Questo piano permetterebbe anche di riconvertire molti vigneti che non sono più redditizi, è possibile?
"È possibile. L'Istituto Rurale di Mendoza ha lavorato sull'unità minima sostenibile di circa 7 ettari. Un produttore che ha una piantagione di ciliegie di 7 ettari può occuparsene da solo e può mantenere la sua famiglia molto bene, e può anche avere la capacità di risparmiare e crescere".
"Questo è sorprendente in altri Paesi. Si tratta quindi di una possibilità di riconversione. Stiamo cercando di convincere alcuni produttori di viti, i cui prezzi sono stati molto irregolari negli ultimi tempi, a tornare al vecchio schema di avere almeno 5 ettari di ciliegio per poter sfruttare la vendemmia".
Quale impatto potrebbe avere questa conversione?
"Aumenterebbe notevolmente la superficie coltivata. Mendoza aveva 2.000 ettari di ciliegio, attualmente siamo a 700. Il volume non è diminuito perché si produce con una qualità migliore. L'idea sarebbe quella di recuperare quest'area, di produrre come si produce con la produttività attuale e di cercare nuovi mercati proprio in questa zona privilegiata".

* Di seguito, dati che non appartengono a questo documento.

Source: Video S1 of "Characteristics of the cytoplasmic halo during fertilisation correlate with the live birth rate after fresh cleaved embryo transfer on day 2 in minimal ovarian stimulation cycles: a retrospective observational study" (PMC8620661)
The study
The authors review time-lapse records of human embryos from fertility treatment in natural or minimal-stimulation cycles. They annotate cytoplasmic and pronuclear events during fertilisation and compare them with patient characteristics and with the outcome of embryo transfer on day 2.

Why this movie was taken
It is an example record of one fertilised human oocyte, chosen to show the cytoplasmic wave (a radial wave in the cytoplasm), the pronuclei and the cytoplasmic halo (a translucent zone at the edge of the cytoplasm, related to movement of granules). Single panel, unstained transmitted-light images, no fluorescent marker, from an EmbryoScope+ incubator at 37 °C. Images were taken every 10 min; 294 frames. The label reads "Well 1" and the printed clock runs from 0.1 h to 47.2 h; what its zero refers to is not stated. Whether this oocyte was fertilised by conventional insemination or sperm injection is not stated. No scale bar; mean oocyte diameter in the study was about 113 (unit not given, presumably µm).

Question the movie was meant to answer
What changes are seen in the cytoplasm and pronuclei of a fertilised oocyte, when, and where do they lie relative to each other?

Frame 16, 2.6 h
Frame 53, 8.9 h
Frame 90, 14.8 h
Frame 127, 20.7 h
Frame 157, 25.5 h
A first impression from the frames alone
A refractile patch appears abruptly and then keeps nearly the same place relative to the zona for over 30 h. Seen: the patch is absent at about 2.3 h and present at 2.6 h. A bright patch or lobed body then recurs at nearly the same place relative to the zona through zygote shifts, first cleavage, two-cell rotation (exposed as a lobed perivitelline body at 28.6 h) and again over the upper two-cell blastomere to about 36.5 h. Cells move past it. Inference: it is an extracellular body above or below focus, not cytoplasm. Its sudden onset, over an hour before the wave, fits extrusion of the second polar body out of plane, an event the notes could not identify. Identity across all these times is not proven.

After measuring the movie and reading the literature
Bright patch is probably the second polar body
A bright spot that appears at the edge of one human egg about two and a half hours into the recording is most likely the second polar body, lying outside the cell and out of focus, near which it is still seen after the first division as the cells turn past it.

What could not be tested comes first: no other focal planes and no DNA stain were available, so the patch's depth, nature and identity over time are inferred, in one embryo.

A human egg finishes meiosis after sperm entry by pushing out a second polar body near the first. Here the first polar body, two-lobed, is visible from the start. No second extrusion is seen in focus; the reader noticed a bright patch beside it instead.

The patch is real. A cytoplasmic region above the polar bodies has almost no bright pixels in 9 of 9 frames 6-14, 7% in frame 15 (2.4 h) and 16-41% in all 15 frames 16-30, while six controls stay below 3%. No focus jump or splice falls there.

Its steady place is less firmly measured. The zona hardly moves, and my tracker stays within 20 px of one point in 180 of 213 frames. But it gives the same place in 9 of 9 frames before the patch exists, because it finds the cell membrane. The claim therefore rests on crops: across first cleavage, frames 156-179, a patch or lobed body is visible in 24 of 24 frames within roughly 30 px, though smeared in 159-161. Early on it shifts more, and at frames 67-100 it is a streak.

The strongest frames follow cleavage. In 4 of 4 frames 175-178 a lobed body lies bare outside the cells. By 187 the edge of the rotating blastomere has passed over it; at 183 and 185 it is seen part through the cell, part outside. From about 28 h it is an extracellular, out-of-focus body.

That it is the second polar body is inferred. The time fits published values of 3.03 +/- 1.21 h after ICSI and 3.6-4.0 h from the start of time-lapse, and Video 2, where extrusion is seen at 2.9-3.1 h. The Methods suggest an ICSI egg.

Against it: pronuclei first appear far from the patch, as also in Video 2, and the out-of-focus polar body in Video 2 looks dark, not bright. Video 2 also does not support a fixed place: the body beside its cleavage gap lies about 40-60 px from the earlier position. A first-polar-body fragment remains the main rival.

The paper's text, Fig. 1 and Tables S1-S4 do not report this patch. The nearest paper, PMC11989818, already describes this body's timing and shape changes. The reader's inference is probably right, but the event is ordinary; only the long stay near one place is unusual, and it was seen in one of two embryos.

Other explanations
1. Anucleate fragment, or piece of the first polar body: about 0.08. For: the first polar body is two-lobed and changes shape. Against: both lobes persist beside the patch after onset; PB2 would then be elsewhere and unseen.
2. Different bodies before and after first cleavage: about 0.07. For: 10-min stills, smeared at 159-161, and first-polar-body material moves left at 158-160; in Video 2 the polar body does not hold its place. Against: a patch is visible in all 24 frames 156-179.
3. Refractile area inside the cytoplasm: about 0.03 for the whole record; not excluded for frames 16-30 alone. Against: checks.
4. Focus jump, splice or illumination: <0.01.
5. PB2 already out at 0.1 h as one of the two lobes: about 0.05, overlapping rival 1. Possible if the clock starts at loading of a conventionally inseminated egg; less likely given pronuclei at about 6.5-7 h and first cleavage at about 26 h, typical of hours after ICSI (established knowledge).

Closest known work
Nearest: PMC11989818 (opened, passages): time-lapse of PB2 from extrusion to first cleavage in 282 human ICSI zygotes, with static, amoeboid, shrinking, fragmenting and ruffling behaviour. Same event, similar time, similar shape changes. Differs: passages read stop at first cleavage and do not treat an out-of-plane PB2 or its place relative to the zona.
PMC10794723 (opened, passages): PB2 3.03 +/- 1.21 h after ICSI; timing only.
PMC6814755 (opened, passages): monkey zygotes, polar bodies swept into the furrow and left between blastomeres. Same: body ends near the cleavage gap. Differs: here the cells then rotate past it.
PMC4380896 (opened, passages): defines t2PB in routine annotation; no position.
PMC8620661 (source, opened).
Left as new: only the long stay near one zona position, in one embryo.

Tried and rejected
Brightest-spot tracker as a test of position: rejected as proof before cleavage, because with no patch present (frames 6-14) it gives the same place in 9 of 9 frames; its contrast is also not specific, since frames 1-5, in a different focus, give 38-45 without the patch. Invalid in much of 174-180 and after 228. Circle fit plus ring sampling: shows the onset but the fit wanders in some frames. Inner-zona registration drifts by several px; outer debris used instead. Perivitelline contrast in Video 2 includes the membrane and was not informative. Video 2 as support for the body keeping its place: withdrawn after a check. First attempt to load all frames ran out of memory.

"È un progetto bello e ambizioso, a cui stiamo lavorando da anni. Per noi è stato difficile attirare nuovi investitori, proprio perché nel Paese c'è una certa dose di risentimento e di sfiducia".
Siete alla ricerca di investitori stranieri?
"Il maggior successo è stato ottenuto dai produttori locali, non dall'estero, per ora. All'evento sono venute molte persone dal Cile, dagli Stati Uniti e dalla Colombia, interessate a investire. Vedremo cosa succederà".
In caso contrario, c'è sempre il rischio che il Cile ci superi, come è successo con i mirtilli
"Credo che la nostra differenziazione sia quella di Mendoza, con i primi frutti e poi con la qualità. Questo ci distingue dal Cile, che non ha un mercato interno dove collocare gli scarti dell'esportazione, ma deve inviare tutta la frutta che produce, e le rese sono di solito inferiori. Quindi la frutta argentina è molto ben catalogata grazie alla separazione che facciamo tra esportazione e mercato interno".
Secondo i registri, Mendoza ha tra i 30 e i 40 produttori, situati principalmente nella Valle dell'Uco e nell'oasi del Nord. Su 700 ettari, praticamente la metà della superficie nazionale di ciliegie, nella provincia si ottengono circa 5.000 tonnellate di ciliegie destinate al consumo fresco. Di questa cifra, il 90% è destinato ai mercati di Buenos Aires, Rosario e Cordoba, con ottimi rendimenti per i frutti precoci, e il 10% viene esportato. Il sud, invece, si concentra maggiormente sull'attività di esportazione.